* [Problem requirements] Starting with the line below that holds "On the opposite flank, the" and stopping after the line that holds "The tracked satellite moves", transcribe the lines exactly, leaving out all pictures.

* [Material for this task]

▼

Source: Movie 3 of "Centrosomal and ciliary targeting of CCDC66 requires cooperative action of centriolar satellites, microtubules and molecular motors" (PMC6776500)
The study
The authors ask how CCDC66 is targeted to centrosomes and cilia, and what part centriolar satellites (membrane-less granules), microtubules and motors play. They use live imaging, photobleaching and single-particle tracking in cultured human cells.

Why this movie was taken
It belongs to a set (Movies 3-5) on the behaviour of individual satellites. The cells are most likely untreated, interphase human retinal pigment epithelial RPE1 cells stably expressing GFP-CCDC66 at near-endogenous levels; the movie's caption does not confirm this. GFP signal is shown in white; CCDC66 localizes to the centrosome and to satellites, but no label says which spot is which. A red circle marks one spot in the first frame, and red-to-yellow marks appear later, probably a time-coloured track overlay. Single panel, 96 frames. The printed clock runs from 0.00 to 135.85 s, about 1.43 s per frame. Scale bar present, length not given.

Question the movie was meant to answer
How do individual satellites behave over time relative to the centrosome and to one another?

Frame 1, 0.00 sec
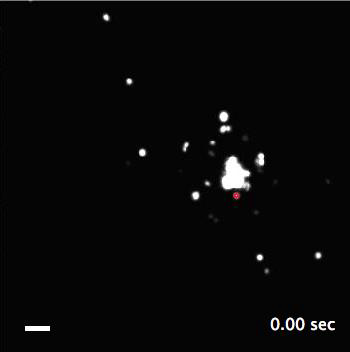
The cell keeps CCDC66 in two connected places: the centrosome, which organizes the microtubule array, and centriolar satellites, granules without a membrane that in other work are scaffolded by PCM1 and hold many centrosome and cilium proteins. Satellites typically gather around the centrosome because dynein carries them toward microtubule minus ends, which are focused there in many interphase cells, while kinesins and diffusion can move them outward. That traffic is thought to control how much protein reaches the centrosome and cilium. By following single GFP-CCDC66 granules, the experiment asks whether they are carried in directed runs, jiggle in place, exchange with the centrosome, or fuse and split.

At the start, most of the visible CCDC66 sits in one dense, irregular mass, probably the centrosome plus satellites packed too tightly to resolve; saturated signal hides any centrioles within it. Discrete granules of differing brightness surround it, thinning toward the periphery, as expected if satellites are drawn inward. Several touch as pairs, which could be fusing, dividing or merely overlapping. The circled granule, probably a satellite chosen for tracking, lies just outside the mass, where it could be arriving, leaving or tethered. One frame cannot reveal which.

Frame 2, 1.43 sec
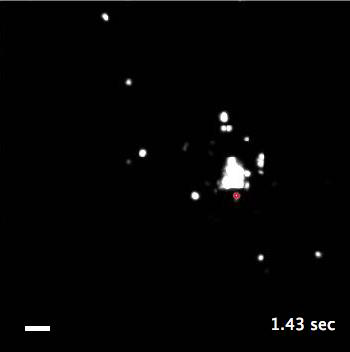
Over this 1.43 s the satellites mostly jiggle in place, and none makes a clear directed run. The brighter granules, near and far from the central mass, shift by less than their own width and in differing directions. That fits granules confined by crowded cytoplasm or loosely tethered to microtubules, though motors could be engaged but paused. The circled granule holds its place beside the mass, neither joining nor leaving it.

Several fainter granules nearly vanish without moving sideways, including the touching pair away from the mass, while others brighten where they were already dimly visible. Opposite changes at fixed positions probably mean granules shifting in depth relative to the focal plane, or a slight focus change, rather than CCDC66 leaving some and loading onto others. The same caution applies to the pair above the mass, whose two members now look more equal and distinct, and to the sharper lobes at the mass's edge: neither yet shows splitting.

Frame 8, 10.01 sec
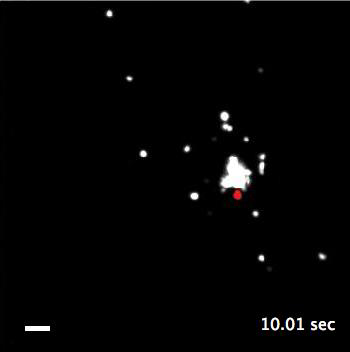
Over these 8.6 s most satellites stay confined, while a few near the centrosome rearrange. The tracked granule's marks pile up into one solid dot beside the mass, so it wanders by less than its own width, probably tethered or caged rather than being carried.

On the opposite side from the peripheral pair of granules, a CCDC66 lobe pushes out of the mass by 4.29 s and stands apart by 5.72 s, then dims. This is probably a satellite leaving, by a short motor step or diffusion, although a faint granule nearby earlier makes its identity uncertain. In the vertical cluster beside the mass, the middle granule separates from the upper one and closes on the lower. They now form one elongated body, either merging or overlapping.

The double granule above the mass blends and resolves again, which argues against stable fusion. A distant granule almost vanishes, then returns in place, strengthening the case for movement in depth; the new granule below the mass, arriving without a visible path, probably entered focus too.

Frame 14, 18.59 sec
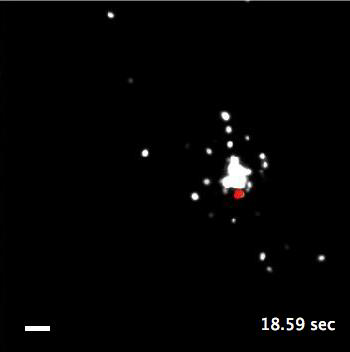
One satellite probably makes a short move toward the centrosome and then stops, while most others remain confined. Above the mass, the double granule gives way to a single one, and by 12.87 s another sits between it and the mass, where it stays through 18.59 s. This could be one member of the pair stepping inward by dynein, but faint granules to the side at 11.44 s could also be its source. The resulting row might reflect a shared microtubule; none is labelled.

The elongated body beside the mass was overlap or brief contact, not lasting fusion: its members separate by 14.30 s, the middle granule shifts back toward the upper one, and the lower dims.

Toward the periphery, a satellite fades in place while one nearer the centrosome brightens in place; both are visible together, so this is not an inward run. Another flickers repeatedly at a fixed position, favouring depth changes over CCDC66 unloading. The tracked satellite's path barely spreads, so it remains confined beside the mass.

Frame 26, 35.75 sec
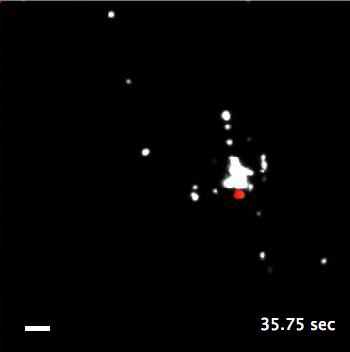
Satellites beside the centrosome rearrange over seconds, while most others stay caged. On the side facing the isolated bright satellites, a granule probably steps inward between 18.59 and 21.45 s and then holds next to the mass, consistent with a brief dynein pull followed by a stall. It is missing at 31.46 and 32.89 s but visible at the same place at 34.32 s, so it most likely leaves and re-enters focus rather than docking and unloading its CCDC66. Another granule nearby at the start of the step keeps its identity uncertain.

In the row above the mass, the middle satellite shifts slightly outward by 30.03 s and the innermost follows by 32.89 s, while the outermost barely moves. They are therefore not moving as a unit, though they could still share a microtubule. A small granule also appears against a bright satellite by 32.89 s, with no visible path; the larger one does not obviously dim, so docking or a focus change seems likelier than splitting. The vertical cluster again touches without merging, and the tracked satellite remains confined.

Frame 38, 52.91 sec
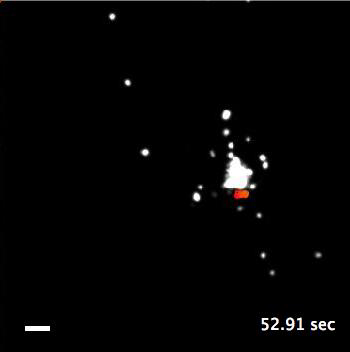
The tracked satellite hops sideways and is caged again after about 40 s of close confinement. Its track spreads by somewhat less than one granule width along the edge of the mass between 40 and 45 s, then barely grows. Other satellites shift much less over those seconds, so this is its own movement rather than drift of the whole cell. A brief motor engagement could cause it, as could diffusion after a tether lets go. Running alongside the mass, the hop brings no delivery to the centrosome.

Elsewhere, steps punctuate pauses. The outlying satellite on the side beyond the tracked one moves inward by nearly two granule widths between 40.04 and 44.33 s, its signal briefly streaked, and then slips partly back outward by 52.91 s. A short dynein pull against an elastic tether would do this, as would wandering within a loose cage. A fainter granule flickering closer in holds one position, so it is a separate satellite. In the row above the mass, the middle satellite shifts inward mostly between 44 and 47 s, the innermost drifts inward earlier and more slowly, and the outermost stays put, so they are regulated separately. A granule also resolves at the mass's tip, either emerging or uncovered as the mass rearranges.

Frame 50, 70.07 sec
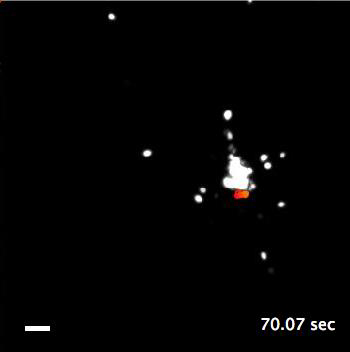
One satellite makes the clearest inward run so far. The outlying satellite beyond the tracked one stays near its place until 58.63 s; at 60.06 s a granule of similar size sits two to three granule widths closer in, and by 61.49 s it lies about half as far from the mass. The two steps point almost straight at the centrosome, the second covering about six granule widths in 1.43 s, and the satellite then stays put through 70.07 s. Catching it partway makes two granules swapping focus unlikely. So long and straight a run, ending in a stall, suits dynein pulling it along a microtubule and then pausing or letting go, although neither is labelled.

In the row above the mass, the innermost satellite dims from 61.49 s and briefly bridges to the mass at 67.21 s, but separates again in the next frame, so this contact is not docking. The next one shifts slightly inward at the end and the outermost stays anchored. Meanwhile a peripheral satellite fades, returns at 67.21 s and vanishes again at one position, favouring depth movement over CCDC66 loss. The tracked path stops spreading, so that satellite is still caged, unless tracking has ended.

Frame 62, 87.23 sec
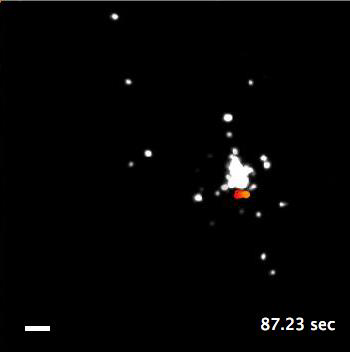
Satellites at the edge of the centrosomal mass rearrange while most others stay caged. On the side facing the bright satellite and its small companion, the mass's lobe fluctuates, then by 87.23 s draws back, leaving two granules strung outward. The inner one is probably a satellite splitting off the cluster. The outer may be one already faintly present there, so this is not clearly an outward run.

In the row above the mass, the innermost satellite is clear of the mass again by 72.93 s, then moves in after 81.51 s and touches the tip by 87.23 s. A short dynein pull could bring it there, but contact alone does not show that it has docked. The outermost, anchored until now, shifts slightly inward, perhaps through a short dynein pull or slack in its tether.

The bright satellite elongates at 75.79 s as its companion disappears, but the companion returns beside it, arguing against lasting fusion. Several granules beneath the mass blink at fixed positions, favouring depth movement over repeated CCDC66 loading. The tracked path barely lengthens: that satellite remains confined.

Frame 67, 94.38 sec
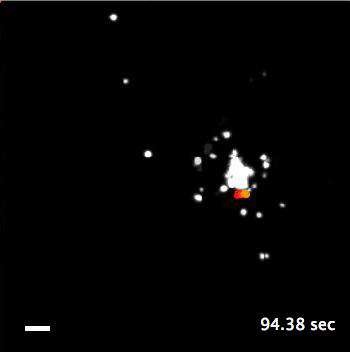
The long-anchored outermost satellite above the centrosomal mass breaks free and is carried alongside the centrosome. It edges inward by 90.09 s and stretches sideways at 91.52 s. By 92.95 s its place is nearly empty, and a bright elongated granule sits about three of its own widths away, on the mass's flank. By 94.38 s it lies farther along that side: the granule there matches it in size better than it matches the smaller neighbour seen just below at 92.95 s. So fast a run, after about 90 s of confinement, suits motor transport better than free diffusion. The move begins inward, then turns parallel to the mass and brings it no nearer, so this satellite probably followed a microtubule not aimed straight at the centrosome, or switched tracks.

The next satellite in the row stays put, confirming independent control, while the innermost keeps contact with the mass's tip. Of the peripheral pair beneath the mass, the outer fades and a granule appears touching the inner: an inward jump, a split or a focus change. The tracked satellite's path does not spread.

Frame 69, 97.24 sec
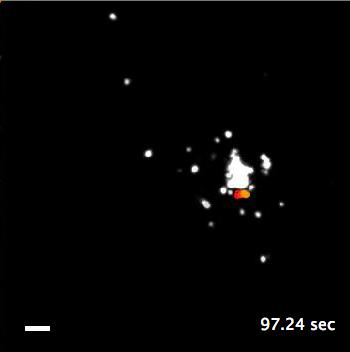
A second satellite starts to run as the first one stops. The escaped satellite makes one more shift along the centrosome's flank before 95.81 s, then nearly stops level with the mass. The bright satellite lower on that flank, caged beside its small companion since the companion first appeared, now leaves its place. It advances somewhat more than a granule width in two similar steps in the same direction, and stretches along its path by 97.24 s. It skirts the mass rather than approaching it. That persistence suits motor transport on a microtubule passing beside the centrosome, though two steps cannot exclude diffusion. The companion is not visible after 94.38 s, so whether it travels too is unclear. Smaller granules appear nearby without visible paths, so focus changes remain likely.

On the opposite flank, the vertical cluster closes into one nearly continuous body as its faint lowest granule moves closer. Similar contacts came apart earlier, so this is probably clustering rather than fusion. The peripheral pair briefly spreads before one member nearly vanishes in place, favouring depth movement over merging. A small granule resolves beneath the mass, either shed from it or entering focus. The tracked path does not spread.

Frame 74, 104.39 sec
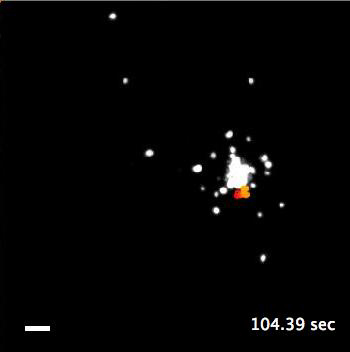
The tracked satellite moves inward to the edge of the centrosomal mass. After staying caged along the mass's edge for nearly a minute, its path turns toward the mass at 98.67 s, advances by a little less than a granule width and then lingers at the edge through 104.39 s. Other satellites do not shift inward with it, so this is its own movement: a brief dynein pull or a diffusive slip could close so short a gap. Saturated signal and the track marks hide whether it docks.

The bright satellite that left its companion completes its run and stops. Between 97.24 and 98.67 s it jumps nearly two granule widths onward along much the same line, then settles slightly back and stays put beneath the mass. A third step in one direction followed by a stall strengthens the case for motor transport along a microtubule skirting the centrosome. A small granule is visible again where the companion was by 101.53 s, so the two were neighbours rather than fused. The escaped satellite only creeps slightly inward and widens.

The vertical cluster stays joined for several seconds and separates again by 104.39 s, supporting clustering without fusion. A small granule appears at 104.39 s beside one that had elongated at 102.96 s, but a granule has flickered at that spot before, so re-entry into focus is likelier than splitting. Two distant granules dim and return together, so focus is the likelier cause there too.

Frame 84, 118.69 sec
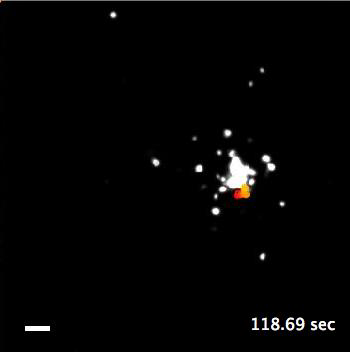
The longest-isolated bright satellite, farther out than the escaped one and on the same side, finally moves after staying caged throughout. It holds through 115.83 s, steps about one granule width by 117.26 s and creeps on by 118.69 s. The step is oblique, about as much inward as sideways. A brief motor pull on an oblique microtubule is probable, though release from a tether or local movement of the cytoplasm could also shift it; other satellites do not move with it.

Above the mass, the innermost satellite keeps touching the tip through a neck that thins and thickens, pinching almost apart at 104.39-105.82 s and again at 108.68 s. Contact this persistent could be docking, but the thinning neck shows the satellite has not simply merged. The mass's flank resolves into several small granules by the end, as if the packed cluster loosens or its depth in focus changes. The vertical cluster touches at 111.54 s and separates again, still clustering without fusion.

Two distant satellites alternate in brightness at fixed positions, but both appear at 108.68 and 118.69 s, so this is focal flicker rather than one hopping. The tracked satellite stays at the mass's edge, its path barely extending.

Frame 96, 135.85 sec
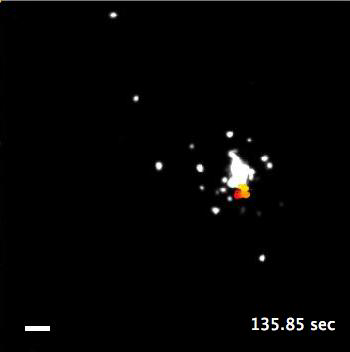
A satellite far out in the cell probably makes an inward run. It sits faint and still until 127.27 s, shifts slightly by 130.13 s, and by 131.56 s a faint signal already lies farther toward the centrosome, where the satellite holds and brightens through 135.85 s. It covers about three granule widths in all. Start, step and stall in one inward direction suit brief dynein transport; the brightening is probably entry into focus rather than CCDC66 loading. Its faintness during the step leaves some room for two granules exchanging focus.

The isolated satellite that moved at 118.69 s drifts less than its own width and is caged again, so its move was a single step. At the mass's tip, the innermost satellite stays in contact through a fluctuating neck, which fits docking, though saturation cannot separate transfer from contact. The satellite farthest below the mass appears double at 127.27 s, then single, so it shows no lasting split. The upper distant pair flickers in place and fades.

The tracked satellite slips slightly along the mass's edge at the end. Over 136 s it has closed the gap to the mass by about one granule width, mostly in one short move, and has stayed at the edge since. Most other satellites remain confined, with rare short runs and reversible contacts.

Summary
The cell keeps CCDC66 in a dense centrosomal mass and in satellites around it. In other work, PCM1 scaffolds satellites and dynein drives at least part of their movement toward the centrosome [PMC5219025]. Here most satellites stayed caged, with rare abrupt runs. One ran almost straight inward at 58.63-61.49 s, halving its distance to the mass, and a distant one probably did so over a shorter path at 127.27-131.56 s. Another, anchored above the mass for about 90 s, broke free and was carried alongside the centrosome, stopping level with it by 97.24 s. The bright satellite on that flank then left its small companion and skirted the mass in three steps up to 98.67 s.

The vertical cluster touched and separated repeatedly. Above the mass, the innermost satellite reached the tip by 87.23 s and kept contact through a neck that thinned and thickened, possibly docked.

The tracked satellite stayed caged for most of the movie. It hopped sideways along the mass's edge at 40-45 s, beyond the small drift it shares with other satellites. It then moved inward at 98.67 s and remained at the edge, closing the gap by about one granule width overall. Docking remains unresolved.

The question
The movie answers partly. Relative to the centrosome, satellites are mostly confined and occasionally run inward (58.63-61.49 and 127.27-131.56 s) or alongside it (91.52-98.67 s). The tracked one ends at the mass's edge (98.67-135.85 s). Relative to one another, they move independently and make reversible contacts: the vertical cluster is joined at 0.00 and 98.67-102.96 s but separate at 70.07 and 135.85 s. Lasting fusion and splitting are not convincingly shown here. Other movies of the set widen the range: in Movie 4 a marked satellite creeps away from the mass, and in Movie 5 two granules join for over a minute before two appear again.

Saturation and the track marks hide exchange with the centrosome, and movement in depth confuses identities. No microtubules or motors are labelled, so transport is inferred. A single cell also cannot show how common each behaviour is.

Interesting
First, two satellites on the same flank run beside the centrosome one after the other (91.52-98.67 s) instead of into it. Not every microtubule they use may end there, or they may switch tracks. I am fairly sure of both paths, less of the mechanism. Imaging labelled microtubules in fast 3D, with and without dynein inhibition or nocodazole, would test it.

Second, the upper two satellites of the vertical cluster remain neighbours for 136 s despite repeated contact and separation. They may share a tether or a local cage without merging. I am fairly sure of the association, unsure of a physical link. Correlating their motions after subtracting drift, and photoconverting one to look for CCDC66 exchange, would separate these.

Third, the base of the mass narrows by about a third between 70.07 and 135.85 s as small granules gather along its lower flank. Packed satellites may be loosening into a mobile pool. I am fairly sure of the narrowing, but have low confidence in the cause because focus could explain it. Unsaturated 3D imaging with PCM1 and centriole markers would show whether material leaves.

▲

* [Exercise output]
On the opposite flank, the vertical cluster closes into one nearly continuous body as its faint lowest granule moves closer. Similar contacts came apart earlier, so this is probably clustering rather than fusion. The peripheral pair briefly spreads before one member nearly vanishes in place, favouring depth movement over merging. A small granule resolves beneath the mass, either shed from it or entering focus. The tracked path does not spread.

Frame 74, 104.39 sec
The tracked satellite moves inward to the edge of the centrosomal mass. After staying caged along the mass's edge for nearly a minute, its path turns toward the mass at 98.67 s, advances by a little less than a granule width and then lingers at the edge through 104.39 s. Other satellites do not shift inward with it, so this is its own movement: a brief dynein pull or a diffusive slip could close so short a gap. Saturated signal and the track marks hide whether it docks.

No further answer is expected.